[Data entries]
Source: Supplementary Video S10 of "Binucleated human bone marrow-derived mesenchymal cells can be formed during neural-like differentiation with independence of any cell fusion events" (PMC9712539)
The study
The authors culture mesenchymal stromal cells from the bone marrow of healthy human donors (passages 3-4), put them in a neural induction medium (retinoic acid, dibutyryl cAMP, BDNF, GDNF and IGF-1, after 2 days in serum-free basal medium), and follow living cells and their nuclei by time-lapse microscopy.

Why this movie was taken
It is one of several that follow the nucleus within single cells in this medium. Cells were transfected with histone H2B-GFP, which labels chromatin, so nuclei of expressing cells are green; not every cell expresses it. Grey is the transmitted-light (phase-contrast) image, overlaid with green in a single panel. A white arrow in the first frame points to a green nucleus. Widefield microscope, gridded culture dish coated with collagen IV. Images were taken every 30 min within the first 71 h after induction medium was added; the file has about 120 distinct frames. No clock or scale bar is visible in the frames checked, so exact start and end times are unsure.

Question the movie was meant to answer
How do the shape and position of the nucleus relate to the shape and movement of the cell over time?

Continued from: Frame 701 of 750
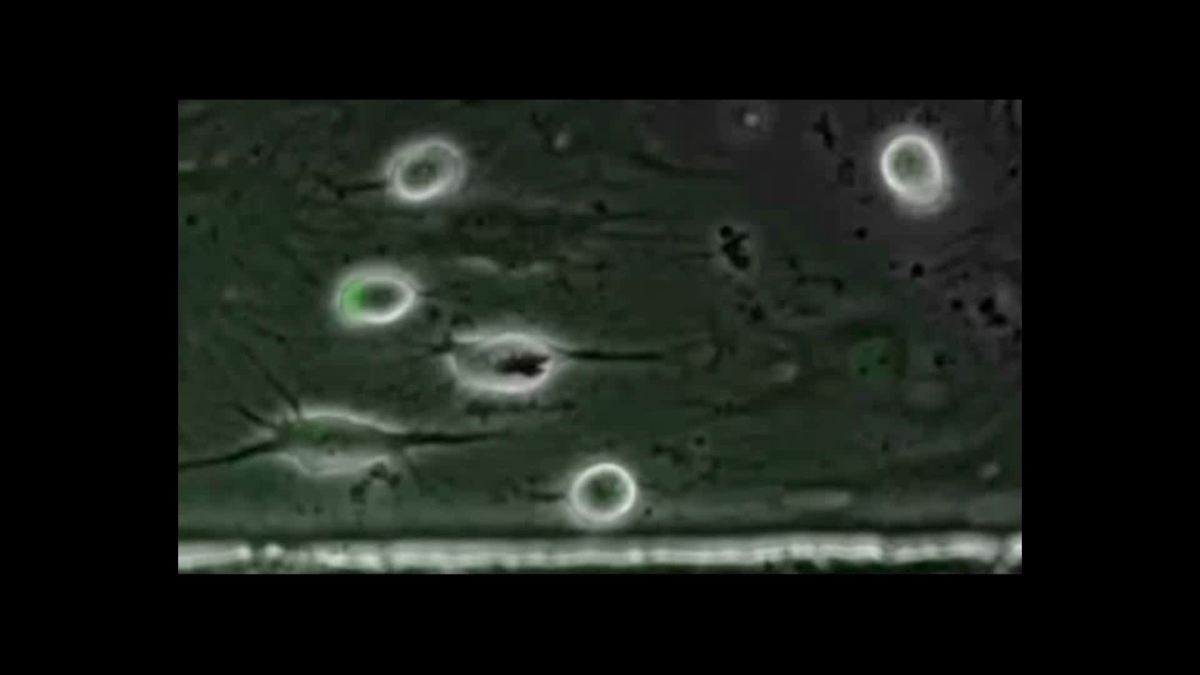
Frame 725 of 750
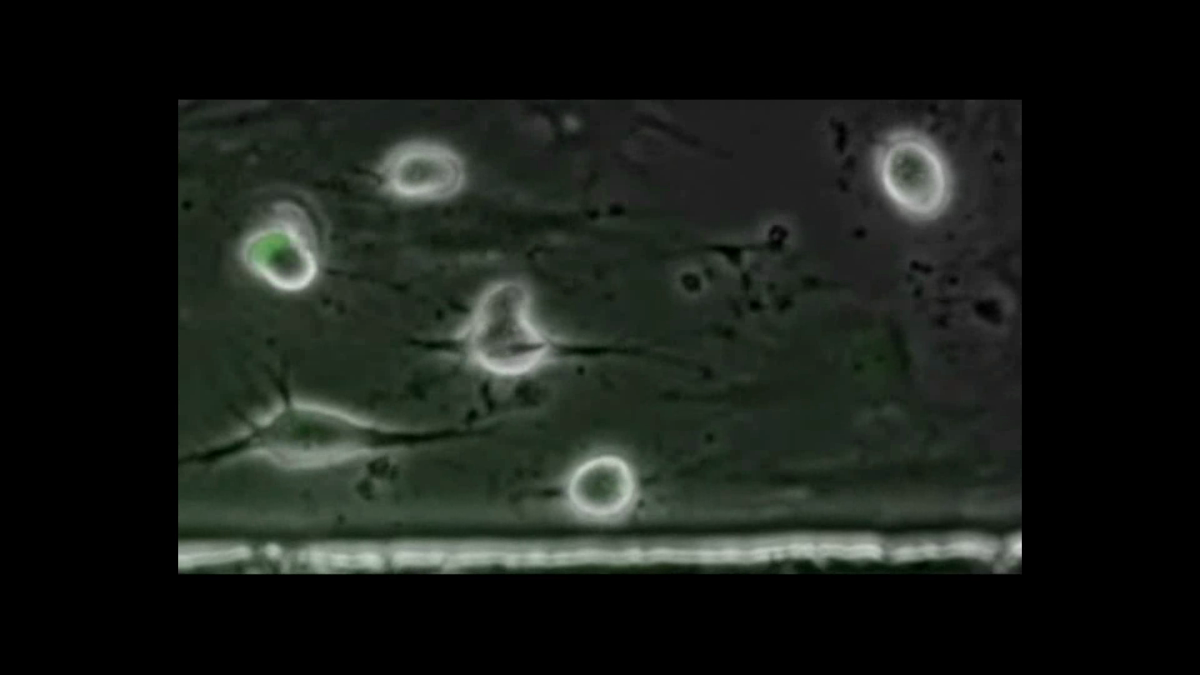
The arrowed cell continues nucleus-first, covering a little over another body length at a steady pace of almost half a body length per image, and tilts its nuclear end upward midway. A thin strand behind it is consistent with a retraction fibre. The H2B-GFP mass stays single and at the leading end, changing from a hollowed cap to a blunter, more compact block, so it keeps its front position as the cell reorients. A pale, layered lobe appears beside the nuclear end only in the last step; it could be a bleb or thin protrusion, or a floating body that has landed there.

The inclusion-bearing cell stays lens-shaped, then abruptly draws in from one arm and raises a rounded lobe that narrows into a taller knob. Its elongation was therefore not lasting respreading; cortical pressure or a nucleus pushing outward could raise the lobe. Its inclusion thins to a line, as a flattish aggregate turned edge-on would.

The former spindle cell stays flattened between broad arms, so its respreading holds, while the cell beside the grid line remains round. The second labelled nucleus remains broad and faint in flat cytoplasm.

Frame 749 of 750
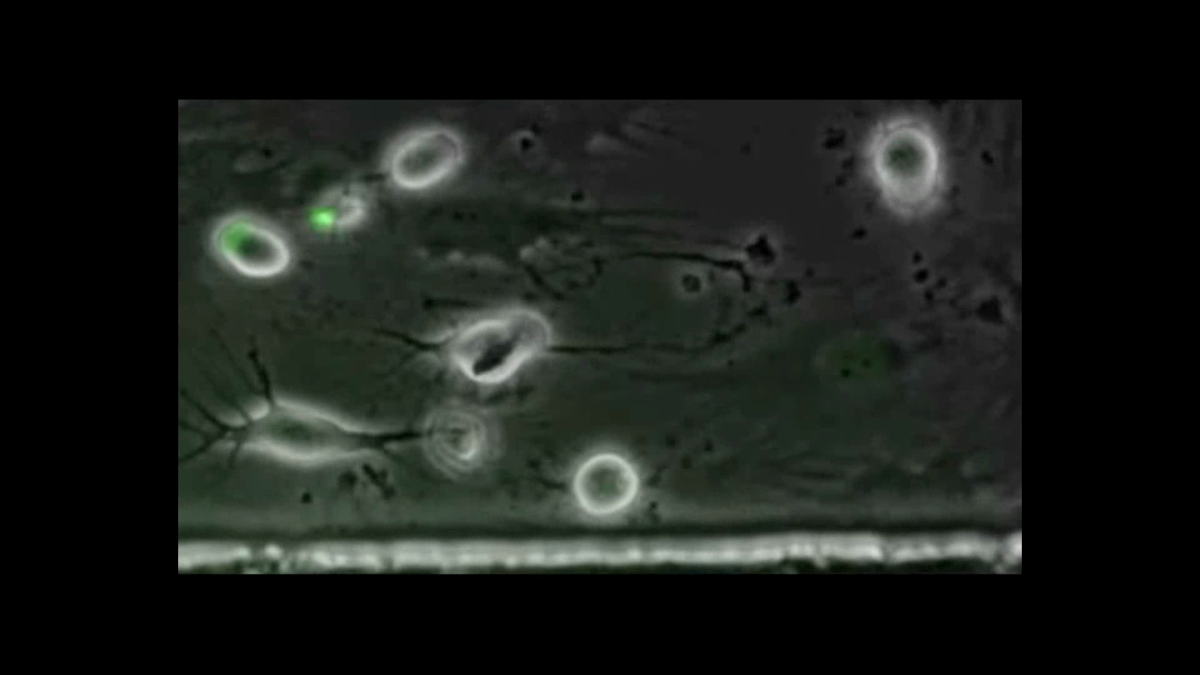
The arrowed cell keeps creeping nucleus-first, covering roughly half a body length, and settles into a smooth oval trailing a thin strand. Its H2B-GFP mass remains single at the leading cortex, so the cell ends the movie polarized and undivided. The layered lobe beside it vanishes in one step. Similar pale bodies appear and disappear elsewhere, so it was more likely floating debris than a bleb or protrusion. One passing round body carries H2B-GFP; a small, intense fragment appears last, suggesting condensed chromatin from a dying cell.

The inclusion-bearing cell absorbs its knob into an oblique oval, again a reversible protrusion, while its inclusion broadens from a line to a patch as it turns. The respread former spindle cell extends and multiplies fine processes from its arm base, suggesting active outgrowth, though neurite-like shape alone does not establish neural identity. The cell beside the grid line ends round, as it has been since it first balled up. The second labelled nucleus stays broad, with clear nucleoli, in flat cytoplasm. Nuclear shape and position thus follow cell contraction, spreading and travel here, without proving which drives which.

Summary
Nuclear shape in spread stromal cells generally reflects adhesion and actomyosin tension, resisted by lamina and chromatin. Here the cells begin flat, with a smooth oval H2B-GFP nucleus (frame 1). The file holds about 98 distinct images; at 30 min each they span about 49 h. By frames 95-163 (about 6-10 h), many cells retract into thick, bright bodies between thin arms, possibly in response to the medium or stress. The arrowed nucleus becomes eccentric, loses nearly half its projected area as its cell rounds, and moves around the body. Between frames 209 and 463 (13-30 h) it enters a separate lobe, briefly and partly returns, then remains there. From about frame 463 (30 h) the cell travels nucleus-first, about three body lengths in 4 h, stalls against a neighbour around frames 525-633 (34-41 h), then continues to the end. Its chromatin stays undivided. The second labelled cell contracts temporarily (about frames 355-655, 23-42 h), then flattens. Other cells raise lobes, stay round or respread, so the response is asynchronous and partly reversible.

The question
The movie answers partly. Nuclear shape follows cell state: the nucleus is a broad oval in flat cytoplasm (frame 1), capped or bean-shaped in a rounded body (frames 125, 225), rounded within its own lobe (frame 487), and a crescent or blunt cap during travel (frames 663-749). Nuclear position changes within the cell (frames 163-341) and later marks the leading end. The second nucleus became eccentric as its cell contracted (frame 463) and stayed broad once it flattened again (frames 663-749). However, nuclear displacement began before visible contraction by frame 95, and the nucleus stayed in front while travel stalled at frame 549. Causation is unresolved: there are two followed nuclei, overlap, and no cytoskeletal marker.

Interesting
First, the arrowed cell leads with its nucleus with or without a neck, and without a neighbour (frames 487-525, 663-749). The nucleus might be pulled forward or pushed by rear contraction; passive drift of a loosely attached cell could contribute. In Dictyostelium, too, the nucleus lies toward the front, ahead of the centrosome (PMC9179490). I am confident of the arrangement, not the mechanism. Test with centrosome and actin markers, myosin inhibition and dominant-negative KASH.

Second, the inclusion-bearing cell repeatedly raises, moves and resorbs lobes while its inclusion seems to turn (frames 201-333, 441-749). Some last for hours, whereas ordinary blebs retract in 1-2 min (PMC4632591), and in another recording of this study similar lobes are filled by the H2B-GFP nucleus. A moving nucleus may therefore raise them, as in the arrowed cell; sustained cortical pressure is the alternative. I am confident of the lobes, only moderately of a nuclear cause. Test by labelling every nucleus together with membrane and myosin, imaged faster.

Third, the forked spindle cell balls up for only one image (frame 549), then respreads and multiplies fine processes (frames 571-749), while the cell beside the grid line stays round for about 35 h (frames 209-749). Neighbours in the same medium thus take different courses, perhaps because residual adhesions differ; neural identity is not shown. I am fairly confident of outgrowth. Test with tubulin and paxillin imaging, neural markers, and serum-free controls without inducers.

TASK GOAL —
The entries above should be reproduced exactly, without their pictures.

SOLUTION TO THIS EXERCISE —
Source: Supplementary Video S10 of "Binucleated human bone marrow-derived mesenchymal cells can be formed during neural-like differentiation with independence of any cell fusion events" (PMC9712539)
The study
The authors culture mesenchymal stromal cells from the bone marrow of healthy human donors (passages 3-4), put them in a neural induction medium (retinoic acid, dibutyryl cAMP, BDNF, GDNF and IGF-1, after 2 days in serum-free basal medium), and follow living cells and their nuclei by time-lapse microscopy.

Why this movie was taken
It is one of several that follow the nucleus within single cells in this medium. Cells were transfected with histone H2B-GFP, which labels chromatin, so nuclei of expressing cells are green; not every cell expresses it. Grey is the transmitted-light (phase-contrast) image, overlaid with green in a single panel. A white arrow in the first frame points to a green nucleus. Widefield microscope, gridded culture dish coated with collagen IV. Images were taken every 30 min within the first 71 h after induction medium was added; the file has about 120 distinct frames. No clock or scale bar is visible in the frames checked, so exact start and end times are unsure.

Question the movie was meant to answer
How do the shape and position of the nucleus relate to the shape and movement of the cell over time?

Continued from: Frame 701 of 750
Frame 725 of 750
The arrowed cell continues nucleus-first, covering a little over another body length at a steady pace of almost half a body length per image, and tilts its nuclear end upward midway. A thin strand behind it is consistent with a retraction fibre. The H2B-GFP mass stays single and at the leading end, changing from a hollowed cap to a blunter, more compact block, so it keeps its front position as the cell reorients. A pale, layered lobe appears beside the nuclear end only in the last step; it could be a bleb or thin protrusion, or a floating body that has landed there.

The inclusion-bearing cell stays lens-shaped, then abruptly draws in from one arm and raises a rounded lobe that narrows into a taller knob. Its elongation was therefore not lasting respreading; cortical pressure or a nucleus pushing outward could raise the lobe. Its inclusion thins to a line, as a flattish aggregate turned edge-on would.

The former spindle cell stays flattened between broad arms, so its respreading holds, while the cell beside the grid line remains round. The second labelled nucleus remains broad and faint in flat cytoplasm.

Frame 749 of 750
The arrowed cell keeps creeping nucleus-first, covering roughly half a body length, and settles into a smooth oval trailing a thin strand. Its H2B-GFP mass remains single at the leading cortex, so the cell ends the movie polarized and undivided. The layered lobe beside it vanishes in one step. Similar pale bodies appear and disappear elsewhere, so it was more likely floating debris than a bleb or protrusion. One passing round body carries H2B-GFP; a small, intense fragment appears last, suggesting condensed chromatin from a dying cell.

The inclusion-bearing cell absorbs its knob into an oblique oval, again a reversible protrusion, while its inclusion broadens from a line to a patch as it turns. The respread former spindle cell extends and multiplies fine processes from its arm base, suggesting active outgrowth, though neurite-like shape alone does not establish neural identity. The cell beside the grid line ends round, as it has been since it first balled up. The second labelled nucleus stays broad, with clear nucleoli, in flat cytoplasm. Nuclear shape and position thus follow cell contraction, spreading and travel here, without proving which drives which.

Summary
Nuclear shape in spread stromal cells generally reflects adhesion and actomyosin tension, resisted by lamina and chromatin. Here the cells begin flat, with a smooth oval H2B-GFP nucleus (frame 1). The file holds about 98 distinct images; at 30 min each they span about 49 h. By frames 95-163 (about 6-10 h), many cells retract into thick, bright bodies between thin arms, possibly in response to the medium or stress. The arrowed nucleus becomes eccentric, loses nearly half its projected area as its cell rounds, and moves around the body. Between frames 209 and 463 (13-30 h) it enters a separate lobe, briefly and partly returns, then remains there. From about frame 463 (30 h) the cell travels nucleus-first, about three body lengths in 4 h, stalls against a neighbour around frames 525-633 (34-41 h), then continues to the end. Its chromatin stays undivided. The second labelled cell contracts temporarily (about frames 355-655, 23-42 h), then flattens. Other cells raise lobes, stay round or respread, so the response is asynchronous and partly reversible.

The question
The movie answers partly. Nuclear shape follows cell state: the nucleus is a broad oval in flat cytoplasm (frame 1), capped or bean-shaped in a rounded body (frames 125, 225), rounded within its own lobe (frame 487), and a crescent or blunt cap during travel (frames 663-749). Nuclear position changes within the cell (frames 163-341) and later marks the leading end. The second nucleus became eccentric as its cell contracted (frame 463) and stayed broad once it flattened again (frames 663-749). However, nuclear displacement began before visible contraction by frame 95, and the nucleus stayed in front while travel stalled at frame 549. Causation is unresolved: there are two followed nuclei, overlap, and no cytoskeletal marker.

Interesting
First, the arrowed cell leads with its nucleus with or without a neck, and without a neighbour (frames 487-525, 663-749). The nucleus might be pulled forward or pushed by rear contraction; passive drift of a loosely attached cell could contribute. In Dictyostelium, too, the nucleus lies toward the front, ahead of the centrosome (PMC9179490). I am confident of the arrangement, not the mechanism. Test with centrosome and actin markers, myosin inhibition and dominant-negative KASH.

Second, the inclusion-bearing cell repeatedly raises, moves and resorbs lobes while its inclusion seems to turn (frames 201-333, 441-749). Some last for hours, whereas ordinary blebs retract in 1-2 min (PMC4632591), and in another recording of this study similar lobes are filled by the H2B-GFP nucleus. A moving nucleus may therefore raise them, as in the arrowed cell; sustained cortical pressure is the alternative. I am confident of the lobes, only moderately of a nuclear cause. Test by labelling every nucleus together with membrane and myosin, imaged faster.

Third, the forked spindle cell balls up for only one image (frame 549), then respreads and multiplies fine processes (frames 571-749), while the cell beside the grid line stays round for about 35 h (frames 209-749). Neighbours in the same medium thus take different courses, perhaps because residual adhesions differ; neural identity is not shown. I am fairly confident of outgrowth. Test with tubulin and paxillin imaging, neural markers, and serum-free controls without inducers.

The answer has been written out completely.